Posted on May 02, 2014 by Anne Milneck | 0 comments

Churros originated in Spain, hence the name: Spanish Donut. This treat is a fried pastry made from basic Pate a Choux dough. This is the same dough used to make cream puffs and profiteroles. Those are lots of fancy words for a very simple dough. After frying, roll these in cinnamon sugar and dip in chocolate. Fun to make. Even better to eat!

Ingredients for the Churro Dough (Pate a Choux):

8 Tbl Butter

1 Cup water

Pinch Salt

1 Cup all-purpose flour

4 Eggs

Pecan Oil or Peanut Oil for frying

You'll also need 1/2 cup Sugar and 1 Tbl Ceylon Cinnamon for rolling the finished Churros.

Directions for the Churro Dough (Pate a Choux):

Heat a saucepan over medium high heat and add the butter, water and salt. Bring to a boil then turn off heat. Add the flour all at once. With a wooden spoon (and elbow grease), stir until a ball forms.  Then beat in the eggs one at a time. You can use an electric mixer at this point. Place the dough in a pastry bag with a large star tip. Or use a zip top freezer bag.

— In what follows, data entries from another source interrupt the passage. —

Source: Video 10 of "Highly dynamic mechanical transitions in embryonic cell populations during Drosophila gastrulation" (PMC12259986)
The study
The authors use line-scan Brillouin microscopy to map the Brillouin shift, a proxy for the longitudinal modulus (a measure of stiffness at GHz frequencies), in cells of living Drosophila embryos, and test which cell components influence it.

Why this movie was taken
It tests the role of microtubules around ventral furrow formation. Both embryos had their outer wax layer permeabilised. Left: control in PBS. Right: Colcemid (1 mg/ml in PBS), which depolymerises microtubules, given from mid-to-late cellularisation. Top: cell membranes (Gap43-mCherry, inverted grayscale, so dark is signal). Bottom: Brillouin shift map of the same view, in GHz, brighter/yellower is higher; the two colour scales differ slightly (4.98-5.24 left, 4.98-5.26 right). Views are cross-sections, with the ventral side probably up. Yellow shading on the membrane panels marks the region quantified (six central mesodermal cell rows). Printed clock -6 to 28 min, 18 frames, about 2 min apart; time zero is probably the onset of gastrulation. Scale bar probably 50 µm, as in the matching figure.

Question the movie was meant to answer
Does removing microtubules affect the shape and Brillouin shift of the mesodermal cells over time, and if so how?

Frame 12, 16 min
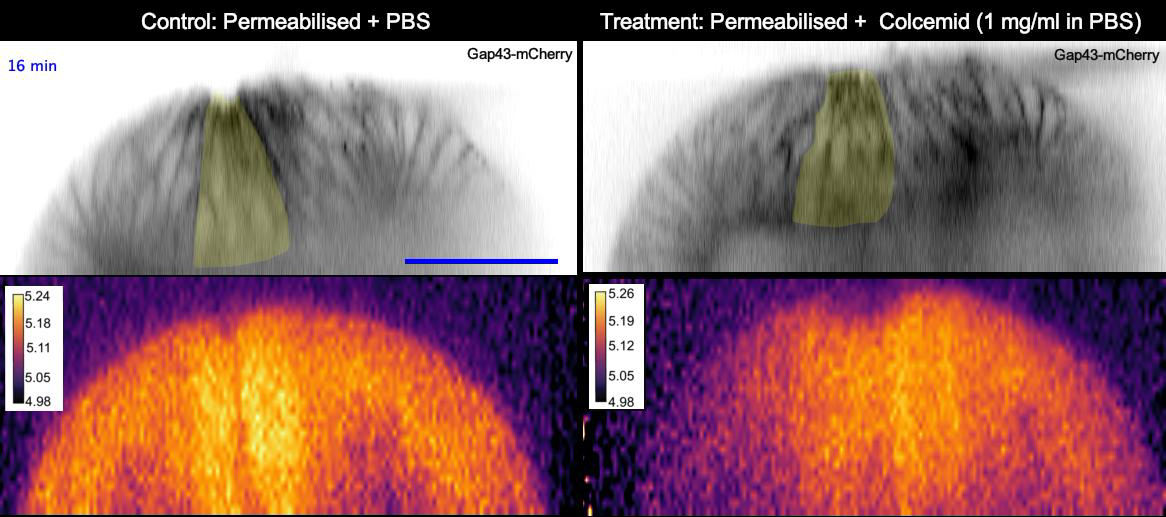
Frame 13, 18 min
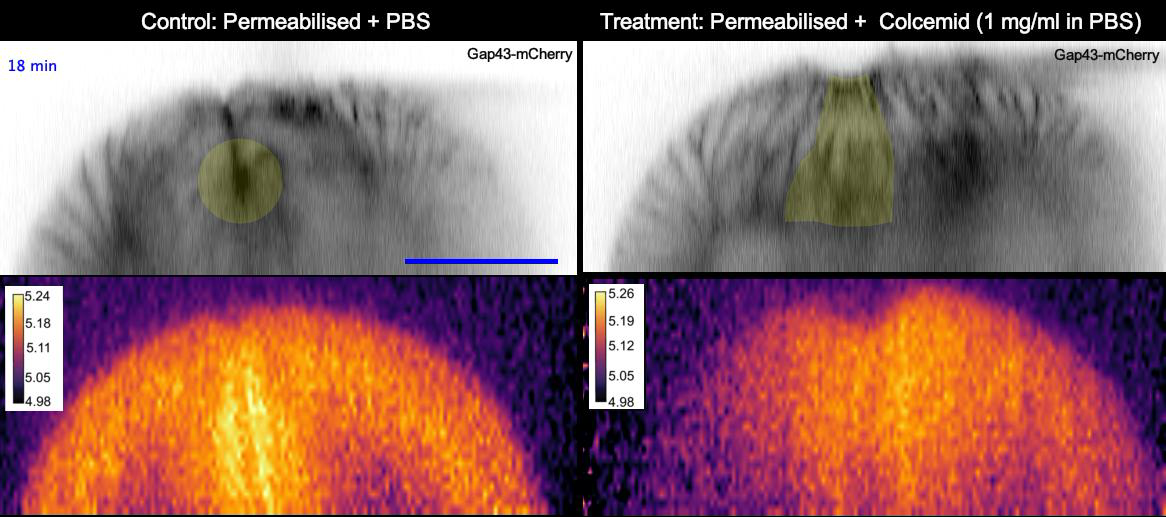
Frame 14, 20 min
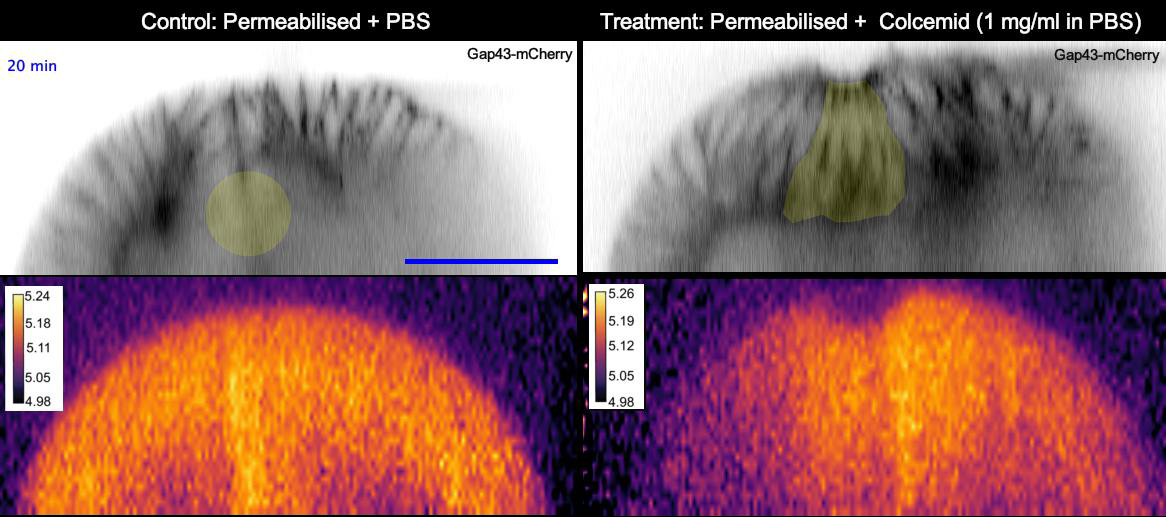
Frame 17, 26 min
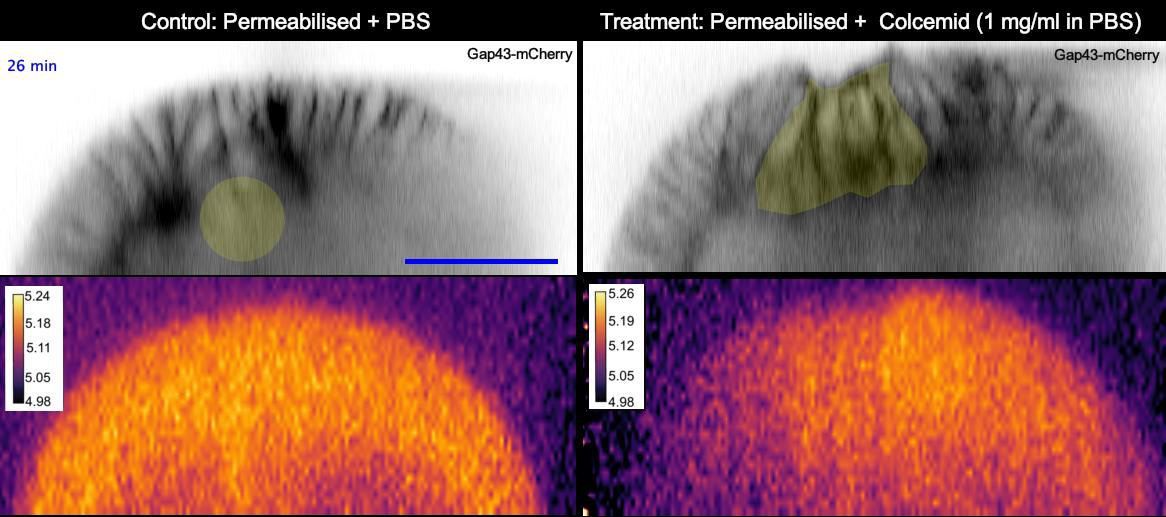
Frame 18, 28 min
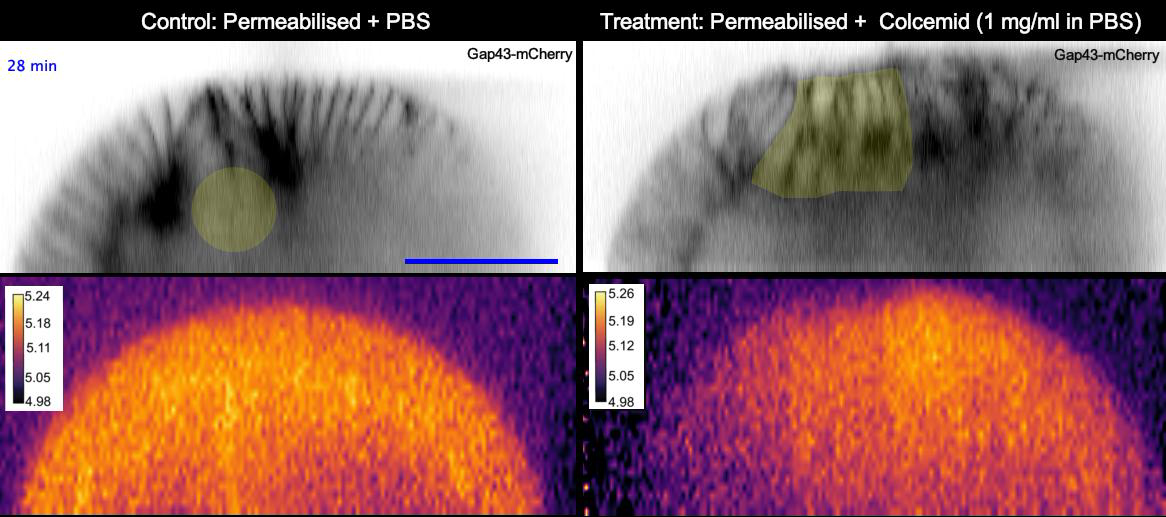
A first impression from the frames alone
The Colcemid furrow regresses: a deep bend opens again instead of closing late. Seen: the cup is deepest near 22 min, still open at 24 min, clearly shallower at 26 min and nearly flat at 28 min, with the shaded apices spreading again and the mesoderm still at the surface. Inference: the bend was held by ongoing apical tension and never passed the point after which folding sustains itself. Microtubule loss could weaken junctional force transmission, cell shortening or maintenance of tension. Drug toxicity and embryo health remain alternatives with one embryo.

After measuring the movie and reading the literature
Drug-treated fly furrow dips, then flattens again
In one fly embryo whose microtubules were targeted with a dissolving drug, the future muscle layer bent inward into a shallow cup about 8 micrometres deep, then lost more than half of that depth within four minutes while its cells stayed on the surface; why it did so was not tested.

What is missing comes first: this is one Colcemid embryo, with no myosin, junction, nuclear or microtubule marker and no replicate movie. The reopening can be measured; its cause cannot.

The fly mesoderm normally bends inward, closes and is internalised. In the Colcemid embryo of Video 10 it bends but does not close, and then the bend opens again (1 of 1 Colcemid movies). Measured as a dent below the surrounding outline, the cup grows from 2.8 µm at 16 min to 7.9 µm at 24 min, then falls to 6.1 µm at 26 min and 3.1 µm at 28 min. The floor rises 4.6 µm at a fixed position while the flanks move about 1 µm. The Brillouin outline, a separate channel, also refills: 7.9 µm at 20 min, 2.5 µm at 28 min.

Several measurements limit this. The two channels put the peak at 24 and at 20-22 min, so the start of reopening is uncertain. The concave area falls by only a third, and the left shoulder sinks, so a broad hollow remains. The shaded cells seem to widen, but the mask is hand-drawn, its area jumps, and the membranes inside it rise from 3 to 5. The cup is shallow, not deep, and the movie stops at 28 min.

The simplest account is that a weak furrow, still dependent on apical tension, relaxed. Early but not late furrows flatten after acute actomyosin inhibition, and microtubules are reported to help restore lost actomyosin-junction attachments. The main rival is timing: stranded cells may round up in EMT or mitosis. Methods mention EMT on the surface and rounded-looking profiles appear at 26-28 min. Different tissue entering the slice is also possible.

Neither of the two other movies opened has Colcemid. The wild-type and twist-heterozygous embryos internalise, and the twist homozygote forms no comparable cup by eye. Fig. 4f shows what seems to be a second Colcemid embryo, indented and later nearly flat. The paper thus displays the event but describes only failure to invaginate; Supplementary Fig. 3b plots Brillouin shift, not depth.

Furrow regression is known from Brd mutants and myosin inhibition, and Colcemid failure is known. Ko et al. 2019, which might already show this, could not be opened. What is left is a time course in one embryo: a modest new case of a known kind.

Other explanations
1. Scheduled later events on a failed furrow, about 30%: mesodermal EMT or mitotic entry rounds the cells and ends apical constriction. For: Methods say Colcemid masks ran until mesoderm cells 'had undergone EMT on the surface of the embryo'; bright rounded-looking profiles below the apex at 26-28 min; Colcemid would hold mitotic cells rounded (established knowledge). Against: no nuclear or mitotic marker, rounded profiles only suggestive. It can coexist with the best explanation.
2. Different tissue entering the fixed slice, by germband movement or an uneven furrow, about 12%. For: mask area jumps and membrane count rises; the hollow shifts left. Against: the dent refills progressively at one place with stable flanks. Needs the full volume.
3. Ectoderm pulling the furrow open, as in Brd mutants, about 5%. Shoulder spacing widens from about 80 to 103 px (26 to 34 µm) at 26-28 min; no ectodermal myosin measured.
4. Toxicity or light damage, about 5%. The PBS control completes invagination under permeabilisation, which argues against permeabilisation alone.
5. Enlarged apical blebs, reported after Colcemid, filling the cup: possible contributor, not resolved here.
6. Display, drift or repeated-frame artefact: under 3%.

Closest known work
Nearest opened: PMC8896829 (passages read): acute myosin inhibition in the early phase makes the indentation disappear; later inhibition does not. Same: shallow furrow flattens. Differs: optogenetic Rho1 inhibition, no microtubule loss.
PMC5693868 (passages read): Brd-mutant furrow forms, fails to close and regresses before mitosis. Same: furrow forms then unfolds. Differs: cause assigned to ectodermal contractility.
PMC11466282 (passages read): Colcemid injection, random nuclear position, enlarged blebs, 'ultimately the ventral furrow failed to form' at t0+10 min. Same drug and tissue; no reopening in the passages read; its Video 1 was not viewed.
PMC6683747, Ko et al. 2019: could not be opened; known only through review PMC7054018 (passages read). It may already show this relaxation.
Ko et al. 2020 on apical constriction reversal upon mitotic entry: recalled, not found; a lead only.
Left as new: the depth and time course of reopening in one Colcemid embryo.

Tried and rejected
Rejected: repeated or spliced frames; vertical drift or scaling (flanks stable); membrane-signal edge artefact (Brillouin outline also refills). The hull-depth measure detects the early control furrow (4.0 µm at 16 min), but on rough surfaces it reads 2-5 µm from cell bumps, so control values after closure and twist values were not used as furrow depth. The hull window in a check ends at x=301, beside a static bright spike near x=308, which fixes the right shoulder; fixed-position heights and the Brillouin outline with a wider window do not depend on that edge and agree. Twist scale-bar detection failed in a check (bar 0), so those values are not in µm; the bar was recovered in a check but twist was judged by eye. Shading was not used for amounts. The stage-one claim that the cup is deepest at 22 min is corrected for membranes to 24 min.

Cut a hole in the corner of the bag and push the pastry tip through. Then load the bag with the dough. If you don't have a star tip, you can simply cut a hole when you're ready to pipe the dough, but the churros won't have the distinctive ribbed appearance. But they will taste the same!

Chill the dough. It can be refrigerated at this point for up to two days.

In a heavy duty skillet (preferably cast iron), heat peanut or Pecan Oil to 350-375 degrees. Pipe the dough into long sticks. Fry until deep golden brown turning once. Transfer to a pan lined with paper towels.

While still hot, roll in the combination of Ceylon Cinnamon and Sugar. 

Ingredients for the Chocolate Dipping Sauce:

6 oz Mexican Chocolate* (two disks)

1/2-3/4 Cup Heavy Cream

Directions for the Chocolate Dipping Sauce:

Place the chocolate and 1/2 cup heavy cream in a saucepan over medium heat. Stir as the chocolate melts then use a whisk to combine. Adjust the consistency with more heavy cream if desired.

*Mexican Chocolate is used to make a hot beverage. It's a combination of chocolate, coarse sugar, cinnamon, spices and sometimes nuts. It comes in scored 3 or 6 oz disks or bars that can be broken into "tablets" for making Mexican Hot Chocolate. It's readily available at large grocery stores with a Latin section or at Mexican markets (Tienditas). Some brand names are Ibarra and Abuelita.